(Kontan, 25 Januari 2017)
JAKARTA. Opsi pemerintah untuk melakukan impor gas pada tahun ini perlu dikaji lebih dalam. Jangan sampai, kebijakan itu sia-sia lantaran perhitungan yang tidak matang sehingga harga gas yang diharapkan dapat menciptakan harga yang kompetitif hanya menjadi angan-angan semata.
Pengamat energi Komaidi Notonegoro mengatakan, langkah pemerintah untuk merencanakan impor gas demi mendapatkan harga yang rendah sah-sah saja. Namun, pemerintah perlu menjelaskan lebih detail urgensi dari kebijakan itu.
Komaidi mengatakan, bila impor dilakukan lantaran produksi gas dari dalam negeri kurang, maka pilihan itu tidak dapat ditolak. Namun, apabila alasannya untuk mendapatkan harga yang lebih kompetitif maka perlu perhitungan yang cermat.
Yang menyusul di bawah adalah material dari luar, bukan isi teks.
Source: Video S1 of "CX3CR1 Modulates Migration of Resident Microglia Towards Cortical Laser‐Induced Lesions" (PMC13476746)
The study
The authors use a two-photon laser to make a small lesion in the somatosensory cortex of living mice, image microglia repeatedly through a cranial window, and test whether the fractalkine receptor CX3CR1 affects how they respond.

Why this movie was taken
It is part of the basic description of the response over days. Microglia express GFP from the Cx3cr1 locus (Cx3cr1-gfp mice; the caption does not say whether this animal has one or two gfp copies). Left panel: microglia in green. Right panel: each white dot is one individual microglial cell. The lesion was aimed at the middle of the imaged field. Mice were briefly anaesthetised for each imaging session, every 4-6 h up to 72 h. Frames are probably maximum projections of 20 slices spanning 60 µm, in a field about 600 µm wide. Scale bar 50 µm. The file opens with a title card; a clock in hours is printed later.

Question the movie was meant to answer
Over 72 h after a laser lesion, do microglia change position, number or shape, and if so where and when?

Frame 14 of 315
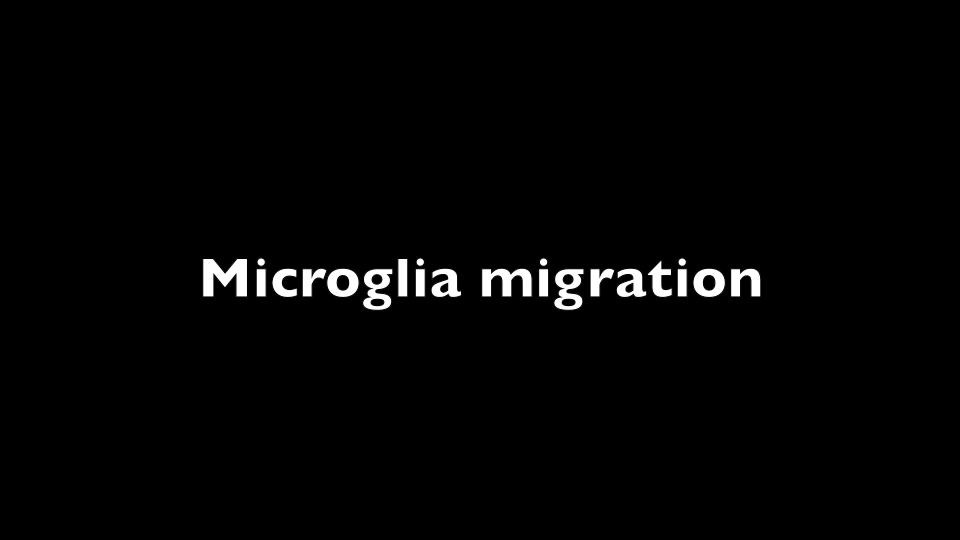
Microglia are the resident macrophages of the cortex, and in healthy tissue they tile the parenchyma: each soma stays nearly still while fine, branched processes continually sample its own territory of neurons, synapses and vessels. In other two-photon work, a small laser burn releases ATP, and nearby microglia sense it (as ADP) through P2Y12 and send processes to enclose the damage within minutes to an hour. Whether whole cells then relocate is a slower matter, and sessions every 4-6 h over 72 h suit that question better than they suit process motility.

GFP replaces coding sequence at the Cx3cr1 locus, so one copy leaves a single working receptor allele and two copies leave none; which applies here is unstated. Neurons supply the ligand, fractalkine. More cells near the lesion could come from migration, local division or blood monocytes, which also express Cx3cr1, while fewer could mean death, departure or lost GFP. Individual dots help separate these, although 4-6 h gaps make identities uncertain.

No tissue is shown yet, only a card reading "Microglia migration", so the state of the cells is unknown. The title gives the authors' interpretation; the evidence has to come from the somata themselves.

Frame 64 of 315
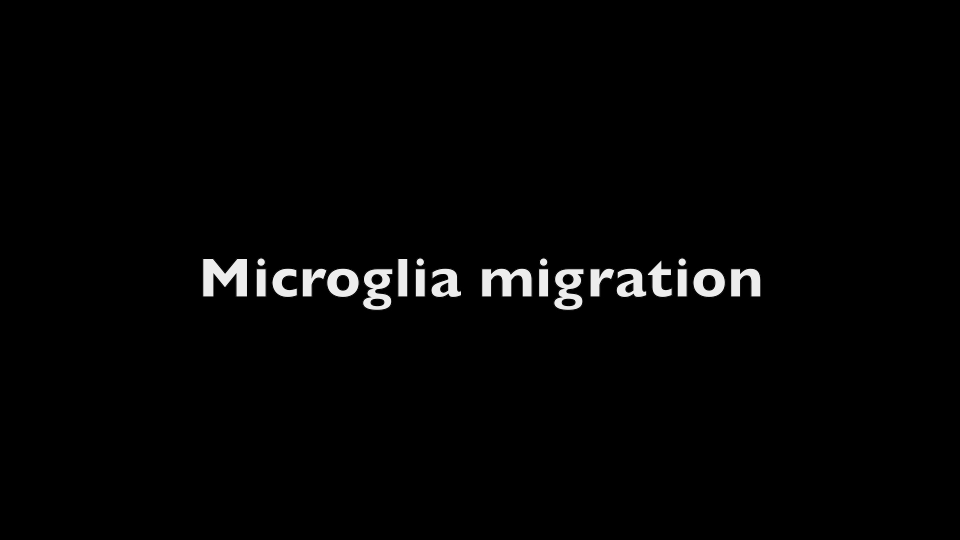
No microglia are in view yet: the title card is still up and only beginning to fade, so this interval says nothing about the cells, and none of the 72 h of biological time has been shown.

When tissue appears, the first thing to establish is the baseline. In uninjured cortex, microglial somata are spaced fairly evenly, roughly 50-60 µm apart, so a field about 600 µm wide and 60 µm deep should hold on the order of a hundred or more cells. Against that regular spacing, directed migration would show as somata shifting toward the lesion while the tissue they left becomes sparser. Division or monocyte entry would instead add cells near the lesion without thinning the surroundings.

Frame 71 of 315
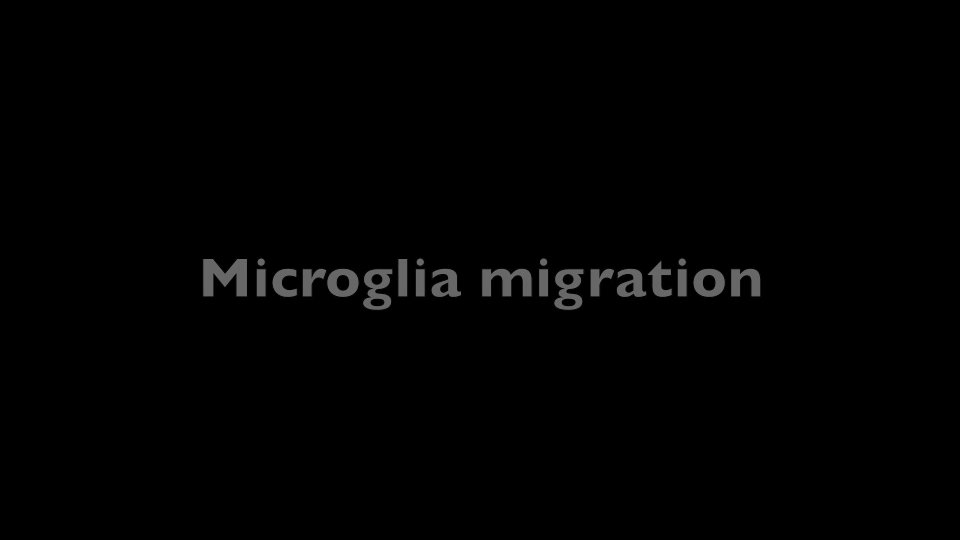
The microglia are still out of view: only the title card fades over this interval, so it adds no evidence about their position, number or shape, and the 72 h of tissue time has yet to begin.

Shape will need reading separately from position once tissue appears. In other cortical injury studies, microglia near damage polarise their processes toward it within the first hour while the somata stay put, and over the following day or so many thicken, shorten their branches and may begin to move. A brighter GFP patch at the lesion could therefore come from converging processes alone, so the individual cell dots will be the better test of whether somata have actually relocated.

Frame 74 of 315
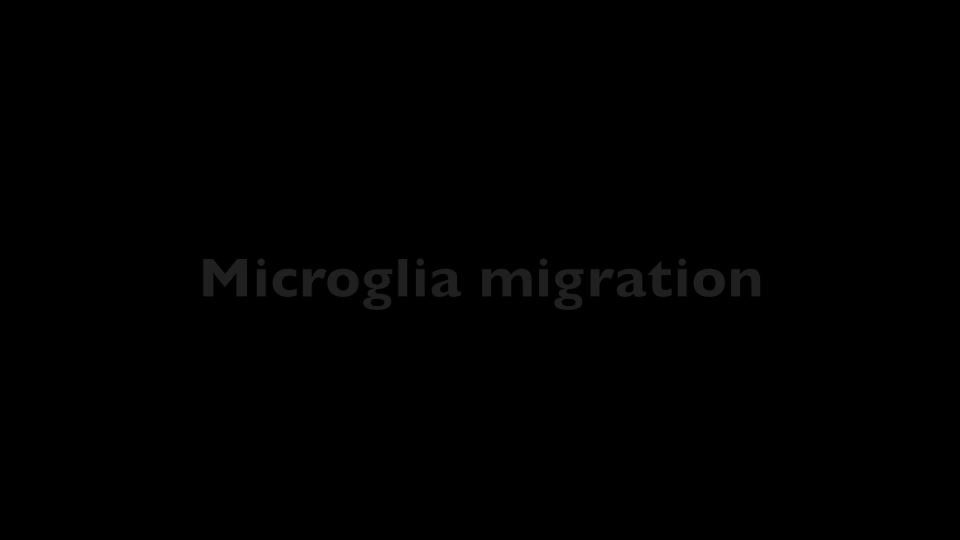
The microglia have still not appeared. Only the title card fades further, almost to black, so no tissue time has passed and nothing can yet be said about the cells' position, number or shape.

One caution applies to the counts once tissue appears. The cortex is continuous above and below the roughly 60 µm slab that was probably projected, and a lesion's chemical signals should spread in depth as well as sideways. Microglia could therefore enter from above or below and look like new cells, with no division and no thinning of the surrounding tissue in view. This qualifies my earlier note, which treated a gain without thinning as a sign of division or monocyte entry.

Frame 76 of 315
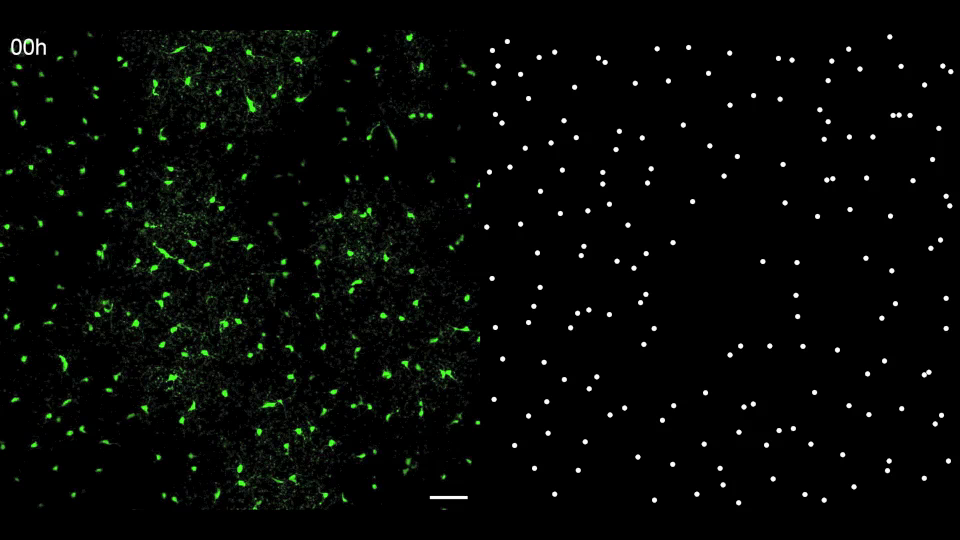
Microglia are still dispersed through the cortex at the printed 00h, with no cluster or GFP-rich ring at the field's centre, where the lesion was aimed. About 170 cells are dotted, one per 48 µm square of tissue; nearest neighbours are typically 28 µm apart, because the projection stacks cells from different depths. That is roughly what territorial tiling should give. Most somata are compact with short stubs; a few elongated cells could be vessel-associated microglia or perivascular macrophages.

The dots leave a central gap about 160 µm wide, but about ten GFP-positive somata sit inside it, and others are undotted across the field. The gap therefore cannot be read as microglial death or departure; the dots are a chosen set of cells, not a census, and later dots entering the gap must be checked against GFP.

The clock does not say whether 00h precedes the burn. In the study's own recording of the first 75 min (Video S2), a bright ring marks the burn within 5 min; none is visible here, so 00h is probably the uninjured baseline. Fine processes are mostly lost, appearing as patchy speckle, perhaps because of uneven signal, so unbranched-looking cells are not necessarily activated.

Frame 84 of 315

Pemerintah harus memperhitungkan biaya-biaya di luar harga pokok. Bila hal tersebut dapat ditekan, maka impor tidak akan menjadi masalah. “Kalau memang dengan impor, harga gas lebih rendah dari pengadaan dalam negeri ini bagus untuk semua,” kata Komaidi, Rabu (25/1).
Sekedar catatan, komponen lain yang menjadi faktor pembentuk harga gas ini antara lain ialah biaya transportasi dan pemprosesan. Oleh karena itu, pemerintah harus punya patokan harga agar realisasi dilapangan tidak meleset.
Sebelumnya, pemerintah akan memberikan ruang kepada Industri untuk melakukan impor gas. Langkah ini sebagai upaya untuk memperoleh gas dengan harga yang lebih terjangkau. Saat ini harga gas utamanya di Timur Tengah sedang turun dengan rata-rata US$ 3 per MMBTU hingga US$ 3,5 per MMBTU.
Sekretaris Kabinet Pramono Anung mengatakan, bila kebijakan itu dapat diimplementaaikan maka industri bakal dapat harga gas dikisaran US$ 4 per MMBTU. “Diberikan ruang kepada industri untuk bisa impor gas secara langsung dengan harga yang tentunya lebih rendah,” kata Pramono.
Meski diperbolehkan impor, namun dalam proses pembelian gas tidak diperkenankan utuk.menggunakan perantara. Impor gas hanya diberikan untuk industri-industri yang memang memerlukan dan atas izin pemerintah.
Adapun beberapan negara yang telah menawarkan untuk dapat mengekapor gas tersebut antara lain dari Saudi Arabia, Iran dan Qatar. “Negara akan memberikan perintah akan mengawasi proses tersebut tanpa melibatkan pihak ketiga,” kata Pramono.